(Beginning of Records to use)

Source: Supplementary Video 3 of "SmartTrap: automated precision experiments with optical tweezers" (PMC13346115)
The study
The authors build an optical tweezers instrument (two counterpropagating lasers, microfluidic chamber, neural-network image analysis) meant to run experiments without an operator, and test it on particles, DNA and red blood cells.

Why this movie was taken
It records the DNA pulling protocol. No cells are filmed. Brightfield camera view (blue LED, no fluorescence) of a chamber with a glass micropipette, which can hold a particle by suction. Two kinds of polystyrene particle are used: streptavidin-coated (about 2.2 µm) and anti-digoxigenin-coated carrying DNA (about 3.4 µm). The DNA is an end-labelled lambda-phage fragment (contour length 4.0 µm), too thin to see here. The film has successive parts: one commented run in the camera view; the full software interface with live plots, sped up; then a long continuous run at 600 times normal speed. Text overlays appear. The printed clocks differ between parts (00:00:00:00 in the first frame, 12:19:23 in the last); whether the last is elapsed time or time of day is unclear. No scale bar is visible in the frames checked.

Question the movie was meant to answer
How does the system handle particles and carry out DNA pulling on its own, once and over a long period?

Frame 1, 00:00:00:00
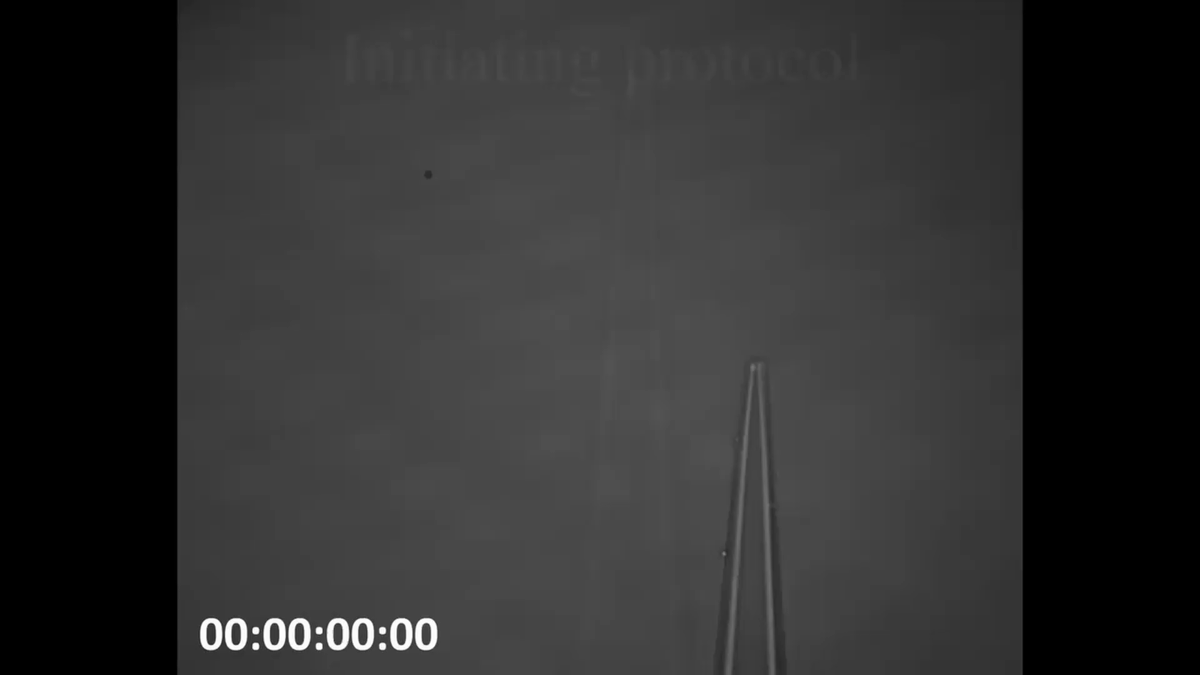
The system is a single DNA molecule to be held between two beads. The lambda-phage fragment, 4.0 µm long when fully extended, arrives on the larger bead, where anti-digoxigenin antibody grips a digoxigenin label at one end. Its free end presumably carries biotin, which the smaller bead's streptavidin would bind almost irreversibly. In the usual arrangement, pipette suction holds one bead while the laser trap holds the other and reports force as the beads separate. Relaxed DNA coils up because thermal motion favours its many bent shapes, so in other pulling work force stays low until the molecule nears its contour length, then climbs steeply; near 65 pN, torsionally unconstrained DNA overstretches. Pulling therefore probes the double helix's elasticity, and a force curve must reveal a tether too thin to see here.

At clock zero nothing is assembled: the pipette's tip is empty, and no bead pair faces it, so no DNA can yet be under tension between beads. One small dark spot lies well away from the tip; it may be a bead, but without a scale bar I cannot tell which kind, or whether it is trapped. The fading-in caption, "Initiating protocol", fits a system still waiting for its first bead.

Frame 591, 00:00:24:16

(End of Records to use)

Your objective ▸ Should a picture appear among the entries, skip it and copy the rest exactly.

Worked solution ▸
Source: Supplementary Video 3 of "SmartTrap: automated precision experiments with optical tweezers" (PMC13346115)
The study
The authors build an optical tweezers instrument (two counterpropagating lasers, microfluidic chamber, neural-network image analysis) meant to run experiments without an operator, and test it on particles, DNA and red blood cells.

Why this movie was taken
It records the DNA pulling protocol. No cells are filmed. Brightfield camera view (blue LED, no fluorescence) of a chamber with a glass micropipette, which can hold a particle by suction. Two kinds of polystyrene particle are used: streptavidin-coated (about 2.2 µm) and anti-digoxigenin-coated carrying DNA (about 3.4 µm). The DNA is an end-labelled lambda-phage fragment (contour length 4.0 µm), too thin to see here. The film has successive parts: one commented run in the camera view; the full software interface with live plots, sped up; then a long continuous run at 600 times normal speed. Text overlays appear. The printed clocks differ between parts (00:00:00:00 in the first frame, 12:19:23 in the last); whether the last is elapsed time or time of day is unclear. No scale bar is visible in the frames checked.

Question the movie was meant to answer
How does the system handle particles and carry out DNA pulling on its own, once and over a long period?

Frame 1, 00:00:00:00
The system is a single DNA molecule to be held between two beads. The lambda-phage fragment, 4.0 µm long when fully extended, arrives on the larger bead, where anti-digoxigenin antibody grips a digoxigenin label at one end. Its free end presumably carries biotin, which the smaller bead's streptavidin would bind almost irreversibly. In the usual arrangement, pipette suction holds one bead while the laser trap holds the other and reports force as the beads separate. Relaxed DNA coils up because thermal motion favours its many bent shapes, so in other pulling work force stays low until the molecule nears its contour length, then climbs steeply; near 65 pN, torsionally unconstrained DNA overstretches. Pulling therefore probes the double helix's elasticity, and a force curve must reveal a tether too thin to see here.

At clock zero nothing is assembled: the pipette's tip is empty, and no bead pair faces it, so no DNA can yet be under tension between beads. One small dark spot lies well away from the tip; it may be a bead, but without a scale bar I cannot tell which kind, or whether it is trapped. The fading-in caption, "Initiating protocol", fits a system still waiting for its first bead.

Frame 591, 00:00:24:16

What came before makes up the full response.